(Stored data entries)

== Segment start ==

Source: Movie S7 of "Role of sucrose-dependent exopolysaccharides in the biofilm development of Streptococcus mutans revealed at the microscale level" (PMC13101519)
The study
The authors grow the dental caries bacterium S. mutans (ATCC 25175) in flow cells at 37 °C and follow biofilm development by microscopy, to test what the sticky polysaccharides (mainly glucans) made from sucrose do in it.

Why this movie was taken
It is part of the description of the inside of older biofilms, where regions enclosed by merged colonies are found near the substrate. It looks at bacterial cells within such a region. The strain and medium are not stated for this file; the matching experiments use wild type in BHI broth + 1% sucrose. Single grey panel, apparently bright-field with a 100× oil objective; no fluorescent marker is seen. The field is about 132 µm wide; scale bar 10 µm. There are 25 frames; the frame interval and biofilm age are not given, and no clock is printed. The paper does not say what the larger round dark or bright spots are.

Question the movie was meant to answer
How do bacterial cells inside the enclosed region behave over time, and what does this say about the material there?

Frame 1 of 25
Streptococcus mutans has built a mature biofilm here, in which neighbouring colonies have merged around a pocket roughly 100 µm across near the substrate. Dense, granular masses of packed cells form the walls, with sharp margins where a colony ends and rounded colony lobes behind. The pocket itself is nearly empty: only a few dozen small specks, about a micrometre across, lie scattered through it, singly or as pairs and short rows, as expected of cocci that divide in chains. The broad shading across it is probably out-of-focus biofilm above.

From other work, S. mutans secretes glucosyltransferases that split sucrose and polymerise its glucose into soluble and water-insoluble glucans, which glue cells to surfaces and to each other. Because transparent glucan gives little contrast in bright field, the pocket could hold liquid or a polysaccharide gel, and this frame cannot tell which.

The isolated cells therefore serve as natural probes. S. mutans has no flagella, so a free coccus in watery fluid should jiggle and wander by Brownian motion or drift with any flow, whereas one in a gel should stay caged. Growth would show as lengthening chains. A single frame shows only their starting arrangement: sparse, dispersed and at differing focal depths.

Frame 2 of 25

== Segment end ==
== Segment start ==

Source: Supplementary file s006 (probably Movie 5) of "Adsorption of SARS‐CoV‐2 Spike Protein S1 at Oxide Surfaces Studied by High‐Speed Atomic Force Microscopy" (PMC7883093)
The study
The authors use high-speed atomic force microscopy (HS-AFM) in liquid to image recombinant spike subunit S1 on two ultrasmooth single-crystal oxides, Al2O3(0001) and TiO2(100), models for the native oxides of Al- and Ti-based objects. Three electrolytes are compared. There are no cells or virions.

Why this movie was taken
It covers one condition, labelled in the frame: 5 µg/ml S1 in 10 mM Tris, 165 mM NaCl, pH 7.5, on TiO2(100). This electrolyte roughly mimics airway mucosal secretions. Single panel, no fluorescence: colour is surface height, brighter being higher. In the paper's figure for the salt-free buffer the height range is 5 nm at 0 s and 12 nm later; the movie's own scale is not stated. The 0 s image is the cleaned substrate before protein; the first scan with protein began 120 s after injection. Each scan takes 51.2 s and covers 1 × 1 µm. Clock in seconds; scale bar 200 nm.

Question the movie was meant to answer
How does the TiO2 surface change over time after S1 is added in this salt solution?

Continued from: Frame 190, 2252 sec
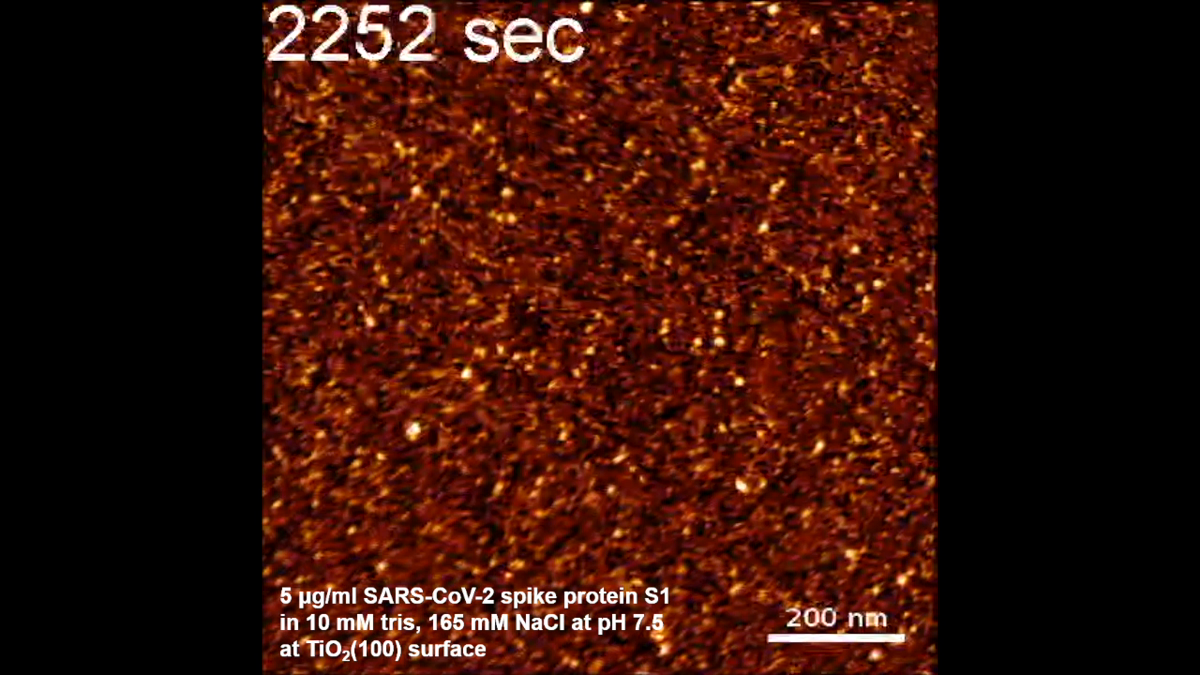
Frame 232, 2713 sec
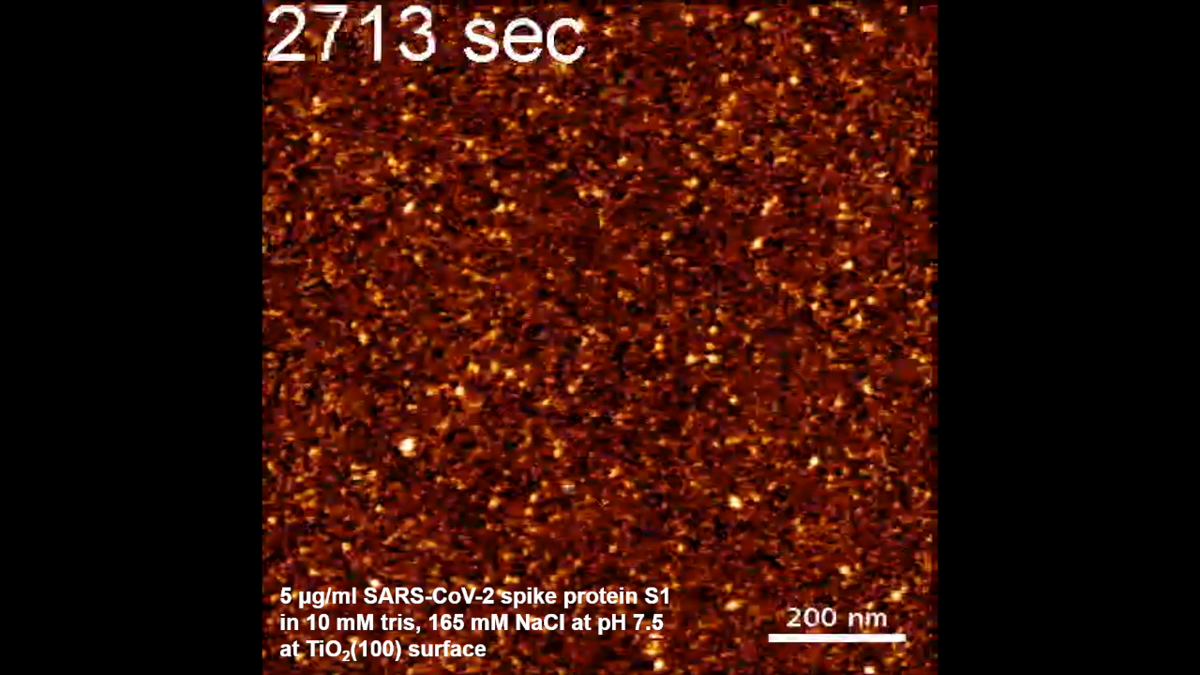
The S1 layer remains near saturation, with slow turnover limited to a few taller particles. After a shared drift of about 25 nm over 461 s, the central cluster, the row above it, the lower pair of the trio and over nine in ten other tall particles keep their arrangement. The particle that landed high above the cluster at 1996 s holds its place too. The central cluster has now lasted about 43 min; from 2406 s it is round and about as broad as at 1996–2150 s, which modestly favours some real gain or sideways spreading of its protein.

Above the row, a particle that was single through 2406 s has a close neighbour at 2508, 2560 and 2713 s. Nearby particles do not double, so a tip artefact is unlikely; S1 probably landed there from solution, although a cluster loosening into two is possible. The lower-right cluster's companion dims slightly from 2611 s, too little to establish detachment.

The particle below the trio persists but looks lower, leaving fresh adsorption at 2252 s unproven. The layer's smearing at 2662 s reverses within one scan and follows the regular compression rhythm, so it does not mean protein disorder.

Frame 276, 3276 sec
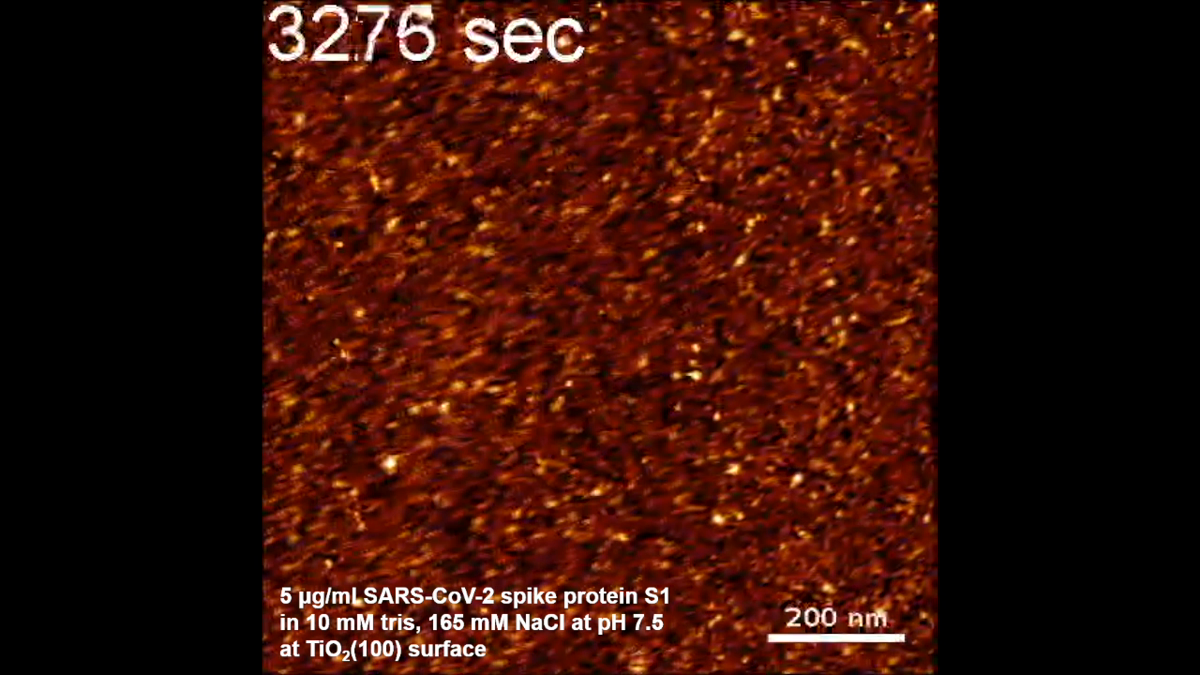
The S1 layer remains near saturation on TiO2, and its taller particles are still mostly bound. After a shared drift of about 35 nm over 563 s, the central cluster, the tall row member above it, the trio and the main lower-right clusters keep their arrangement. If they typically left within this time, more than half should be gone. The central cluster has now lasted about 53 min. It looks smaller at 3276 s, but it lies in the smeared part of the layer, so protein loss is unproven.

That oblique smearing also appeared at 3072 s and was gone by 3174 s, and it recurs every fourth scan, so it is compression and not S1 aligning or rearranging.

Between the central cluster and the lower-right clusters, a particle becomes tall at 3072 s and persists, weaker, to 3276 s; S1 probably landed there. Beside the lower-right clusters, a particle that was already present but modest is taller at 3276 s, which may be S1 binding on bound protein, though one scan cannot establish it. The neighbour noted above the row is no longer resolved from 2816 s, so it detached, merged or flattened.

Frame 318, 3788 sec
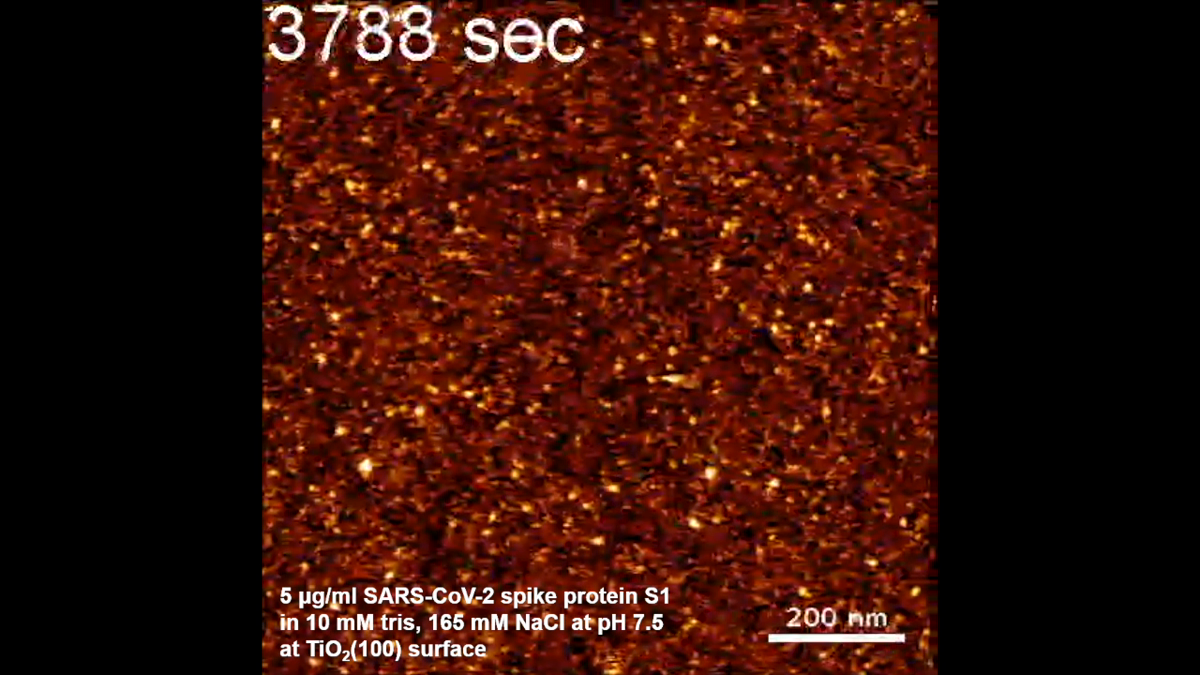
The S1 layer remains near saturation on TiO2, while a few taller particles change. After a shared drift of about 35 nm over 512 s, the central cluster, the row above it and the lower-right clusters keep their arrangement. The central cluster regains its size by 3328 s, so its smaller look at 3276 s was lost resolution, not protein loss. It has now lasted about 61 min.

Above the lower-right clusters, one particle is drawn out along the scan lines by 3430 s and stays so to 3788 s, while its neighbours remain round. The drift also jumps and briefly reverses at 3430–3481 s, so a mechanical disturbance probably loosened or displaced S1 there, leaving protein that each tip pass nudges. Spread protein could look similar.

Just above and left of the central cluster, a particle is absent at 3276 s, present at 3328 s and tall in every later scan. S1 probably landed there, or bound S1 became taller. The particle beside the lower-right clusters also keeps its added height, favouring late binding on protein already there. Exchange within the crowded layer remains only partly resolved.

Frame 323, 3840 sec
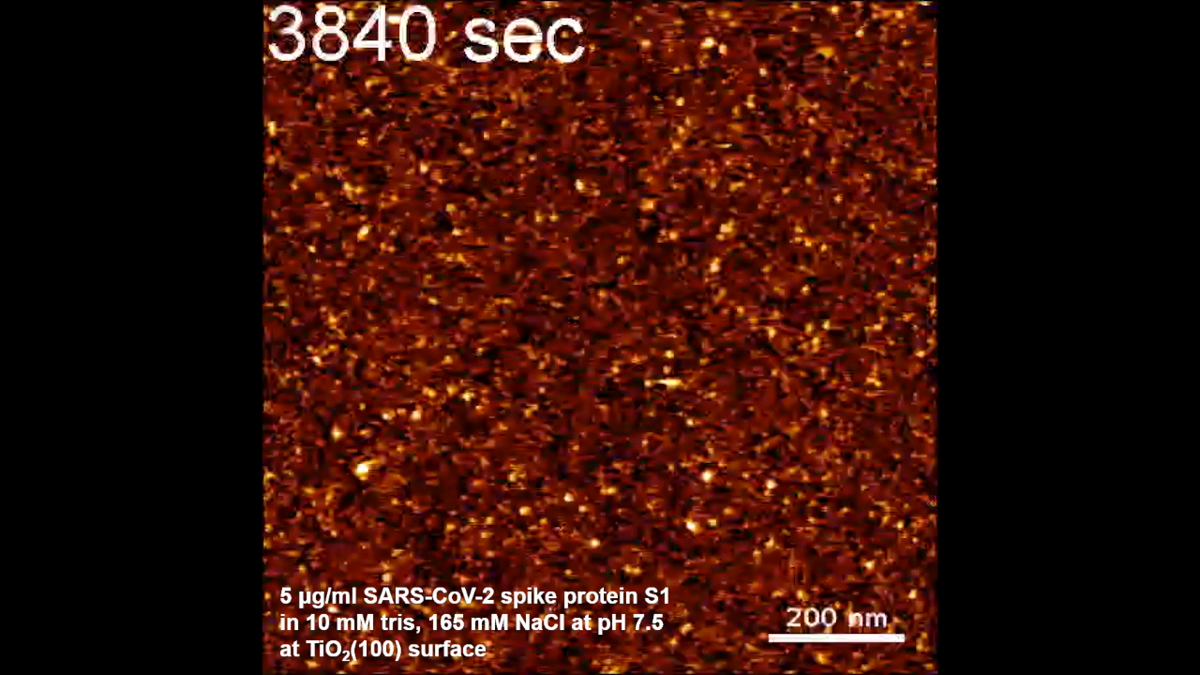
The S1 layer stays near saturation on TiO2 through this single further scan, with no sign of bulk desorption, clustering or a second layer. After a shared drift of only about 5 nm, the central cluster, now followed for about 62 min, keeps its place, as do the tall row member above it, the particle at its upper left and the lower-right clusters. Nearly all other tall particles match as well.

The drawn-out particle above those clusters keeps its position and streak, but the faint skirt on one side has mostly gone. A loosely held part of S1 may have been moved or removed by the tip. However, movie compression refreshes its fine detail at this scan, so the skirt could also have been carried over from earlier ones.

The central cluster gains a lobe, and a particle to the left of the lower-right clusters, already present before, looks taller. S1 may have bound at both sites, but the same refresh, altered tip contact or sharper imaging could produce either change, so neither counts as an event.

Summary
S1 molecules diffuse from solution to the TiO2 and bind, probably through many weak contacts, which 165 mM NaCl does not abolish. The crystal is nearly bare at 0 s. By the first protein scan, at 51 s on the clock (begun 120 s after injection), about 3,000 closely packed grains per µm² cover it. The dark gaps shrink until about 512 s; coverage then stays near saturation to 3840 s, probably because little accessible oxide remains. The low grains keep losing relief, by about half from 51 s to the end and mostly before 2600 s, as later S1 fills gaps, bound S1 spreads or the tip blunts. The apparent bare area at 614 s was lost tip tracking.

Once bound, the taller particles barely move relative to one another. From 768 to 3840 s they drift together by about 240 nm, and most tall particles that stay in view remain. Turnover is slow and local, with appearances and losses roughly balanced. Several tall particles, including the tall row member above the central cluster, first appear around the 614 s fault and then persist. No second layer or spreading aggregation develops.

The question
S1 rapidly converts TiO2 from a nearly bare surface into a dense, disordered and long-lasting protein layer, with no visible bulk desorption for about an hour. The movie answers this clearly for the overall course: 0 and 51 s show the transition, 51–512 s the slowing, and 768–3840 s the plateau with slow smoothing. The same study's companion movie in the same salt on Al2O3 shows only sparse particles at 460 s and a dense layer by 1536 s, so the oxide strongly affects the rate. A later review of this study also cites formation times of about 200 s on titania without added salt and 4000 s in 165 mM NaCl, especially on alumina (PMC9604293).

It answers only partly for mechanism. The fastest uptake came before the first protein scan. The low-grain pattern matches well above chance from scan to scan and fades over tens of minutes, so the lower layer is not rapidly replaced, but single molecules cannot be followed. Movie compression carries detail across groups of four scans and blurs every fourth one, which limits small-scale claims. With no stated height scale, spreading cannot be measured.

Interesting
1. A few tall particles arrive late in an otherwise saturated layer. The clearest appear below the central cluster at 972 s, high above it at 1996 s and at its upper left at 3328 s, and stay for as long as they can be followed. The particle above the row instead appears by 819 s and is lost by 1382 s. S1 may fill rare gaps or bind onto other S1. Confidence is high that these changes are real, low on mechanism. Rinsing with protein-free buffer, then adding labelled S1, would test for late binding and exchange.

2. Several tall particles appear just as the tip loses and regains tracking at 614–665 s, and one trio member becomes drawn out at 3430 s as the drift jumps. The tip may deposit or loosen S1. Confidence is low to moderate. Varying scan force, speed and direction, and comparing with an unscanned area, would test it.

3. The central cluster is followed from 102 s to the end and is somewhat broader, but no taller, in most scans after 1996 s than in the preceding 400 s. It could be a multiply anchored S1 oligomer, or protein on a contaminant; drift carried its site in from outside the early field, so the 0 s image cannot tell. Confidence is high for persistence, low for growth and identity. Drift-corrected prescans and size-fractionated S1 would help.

== Segment end ==

# Task description
Give the number of lines in the records above that contain the word "Source", and nothing more.

# Task result
2